1. Lo que mantiene la originalidad del cristianismo es la relación Dios-pobres. Esa relación constituye la buena noticia. Cristológicamente, el referente de Jesús es el mundo de los pobres. Esa referencia, que con la resurrección cobra nuevas dimensiones, es esencial a lo meta-paradigmático.

2. Desde esta perspectiva se comprende la universalización de Jesús. Su fundamento consiste en que Jesús, para ser buena noticia, sólo necesita hacerse sarx, asumir la condición débil del ser humano.

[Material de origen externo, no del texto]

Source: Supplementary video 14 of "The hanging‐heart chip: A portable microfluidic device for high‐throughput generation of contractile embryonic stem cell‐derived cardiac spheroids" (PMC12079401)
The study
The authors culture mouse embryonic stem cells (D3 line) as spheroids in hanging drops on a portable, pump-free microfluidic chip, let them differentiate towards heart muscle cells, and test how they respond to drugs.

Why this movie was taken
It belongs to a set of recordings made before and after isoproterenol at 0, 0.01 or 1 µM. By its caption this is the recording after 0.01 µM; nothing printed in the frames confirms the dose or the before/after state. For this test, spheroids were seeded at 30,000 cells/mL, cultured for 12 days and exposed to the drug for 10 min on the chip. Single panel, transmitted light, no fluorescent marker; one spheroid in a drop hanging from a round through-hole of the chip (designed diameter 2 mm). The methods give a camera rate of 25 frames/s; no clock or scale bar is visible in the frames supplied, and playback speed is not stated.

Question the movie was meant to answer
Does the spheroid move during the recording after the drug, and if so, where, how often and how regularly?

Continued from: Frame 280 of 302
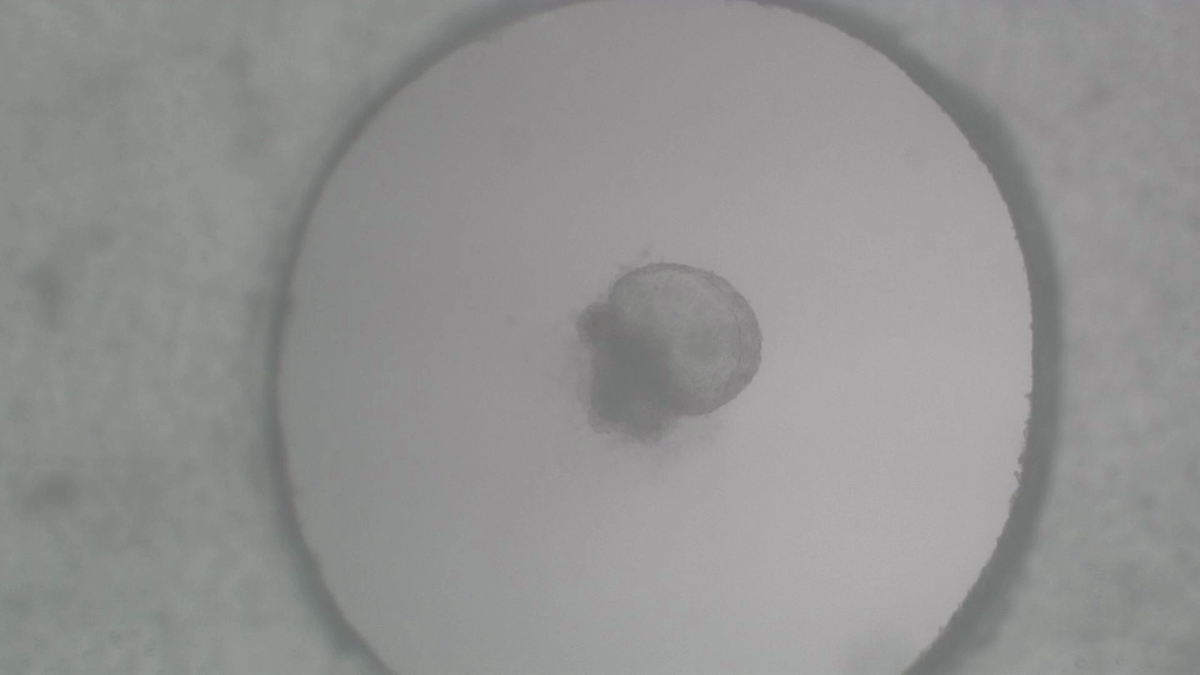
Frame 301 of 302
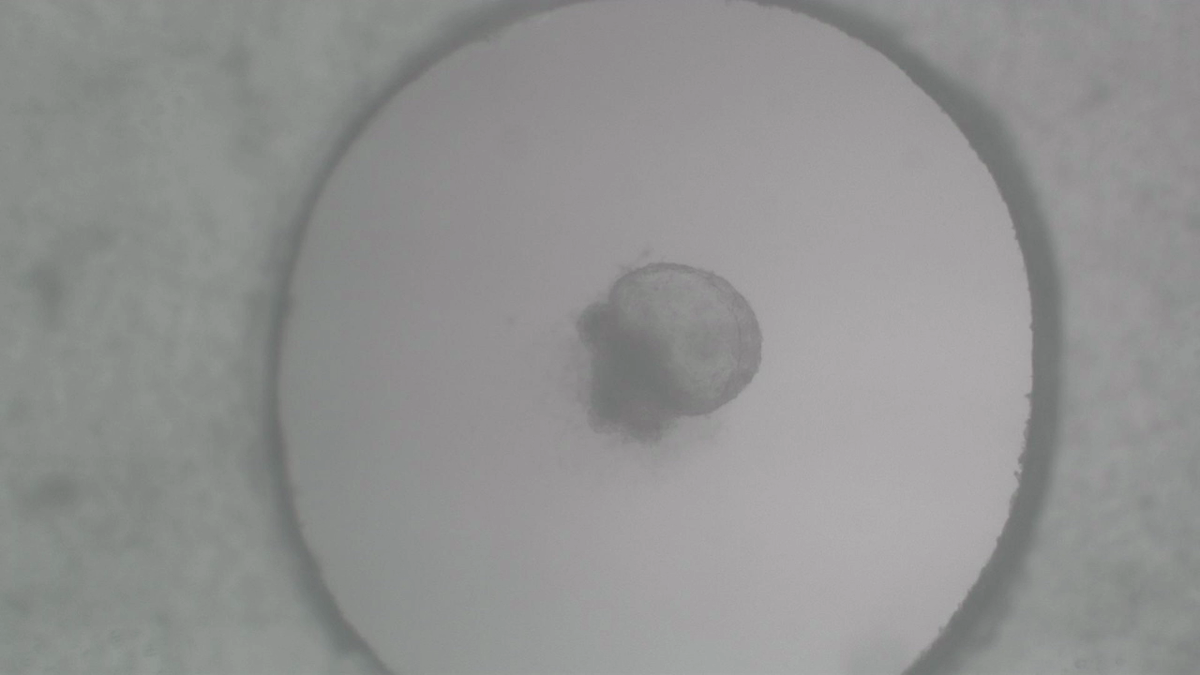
The spheroid ends the recording relaxed, about 10 s in, after a last twitch at about frame 290, again 0.60 s after the one before. It has beaten 16 times in all, with a mean interval of 0.62 s, or about 1.6 beats per second, and an interval spread of about 4%, close to what the frame rate can resolve.

The movie's question can therefore be answered: the spheroid moves, weakly but regularly, chiefly where the border of the dense mass meets the lobe. The strength of the twitch shows no steady rise or fall from first beat to last, so nothing suggests fatigue or a drug effect still building up during these seconds. A steady pacemaker with working excitation and contraction is the simplest reading, and heart muscle is the likely tissue, although no marker identifies it. Whether isoproterenol changed the rate or the force cannot be read from this recording alone.

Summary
The spheroid is an embryoid body in which stem cells are differentiating into mixed tissues. It has a translucent lobe about 0.4 mm across, probably a fluid-filled cyst, beside a dense mass with a ragged fringe. It beats weakly but regularly. Sixteen times in about 10 s, the border of the dense mass where it meets the lobe is pulled inward by about 3 µm and recoils. The pull takes about 0.1 s and the recoil about 0.2 s, and the spheroid rests fully between beats. The first beat peaks at about frame 10 and the last at about frame 290. The lobe's far wall bulges by only about 0.4 µm at each beat, so it probably follows passively.

This is what heart muscle would do when pacemaker-like cells fire, gap junctions spread the excitation and calcium triggers sarcomere shortening, although no marker identifies the cells. The movement is too small to see easily by comparing single frames. The rim of the hole does not share it, and it differs from the light bands that roll across the whole image at about 1.1 per second. The presumed cyst does not shrink, and the whole body turns by only about 0.4 degrees.

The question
Answered for movement, not for the drug. The spheroid moves at one main site, about 1.6 times per second (mean interval 0.62 s), with an interval spread of about 4%, near the limit of the frame rate. Every sixth frame repeats the one before, which fits a 25 frames/s camera played at 30, so the recording lasts about 10 s rather than 12.

The isoproterenol effect cannot be judged safely because the captions do not pair up. The video captioned as before 0.01 µM shows a different body with two lobes, and that body appears again in the video captioned as after 1 µM. The present spheroid most resembles, after rotation, the one captioned as before 1 µM, which beats about 2.1 times per second. If those two are its before and after, the rate fell rather than rose, and the dose here may be 1 µM. That is an inference from shape, and temperature or handling could also slow the beat.

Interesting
First, the beat is strongest at one edge of the dense mass. The contracting patch is probably small and local, with the cyst as passive load, but a patch deep in the mass could also pull most on this edge. I am confident of the site of largest movement, less so of the site of the muscle. Cardiac troponin T and alpha-actinin staining with calcium imaging would locate the muscle and its pacemaker.

Second, the rhythm is slow for a body expected to be under adrenergic drive. Embryoid bodies from a D3-derived line averaged 3.9 beats per second, rising to 5.7 with 1 µM isoprenaline, in other work (PMC3732289). Cooling, immature receptors or weak drug delivery could explain this. My confidence in any one is low. Repeating the recording on one tracked spheroid at controlled temperature, with a beta-blocker control, would test it.

Third, the lobe has an inner contour parallel to its outer edge. This could be a layered cyst wall with endoderm-like epithelium around fluid; one study found cystic embryoid bodies closer to embryonic endoderm than to yolk sac endoderm (PMC4454777). I am moderately confident of a cyst, but not of its layers. Optical sections stained for laminin, GATA4 and SOX17 would test this.

Dios asume la humanidad de Jesús para expresarse y, al expresarse, al decir su Palabra, crea esa humanidad. «Lo humano sin añadidos» es lo que hace presente a Dios, y no el pertenecer a una u otra tribu de Israel, ni el ser varón o mujer, ni el ser judío, griego o maya. Pero, aunque los «añadidos» no son necesarios, sí lo son las «concreciones»: misericordia, fidelidad, entrega, solidaridad.

3. En lo cósmico -lo universal de lo humano, ensanchado más allá de lo humano- puede participar cualquier hombre o mujer de cualquier religión. El diálogo interreligioso debiera, pues, ser lo evidente. Y sin embargo, en ese «Cristo cósmico», si integra centralmente a Jesús de Nazaret, hay algo específico: su referencia esencial a los pobres y las consiguientes «concreciones». Universalidad y cosmicidad sin referencia a los pobres no puede llevarse a cabo en nombre de la fe cristiana.

4. Para la evangelización esto supone la voluntad de ser real en un mundo de pobres, de anunciar a Jesús como la buena noticia de Dios a ellos. Sólo desde ahí es posible abordar otras dimensiones de la evangelización y, en especial, la inculturación.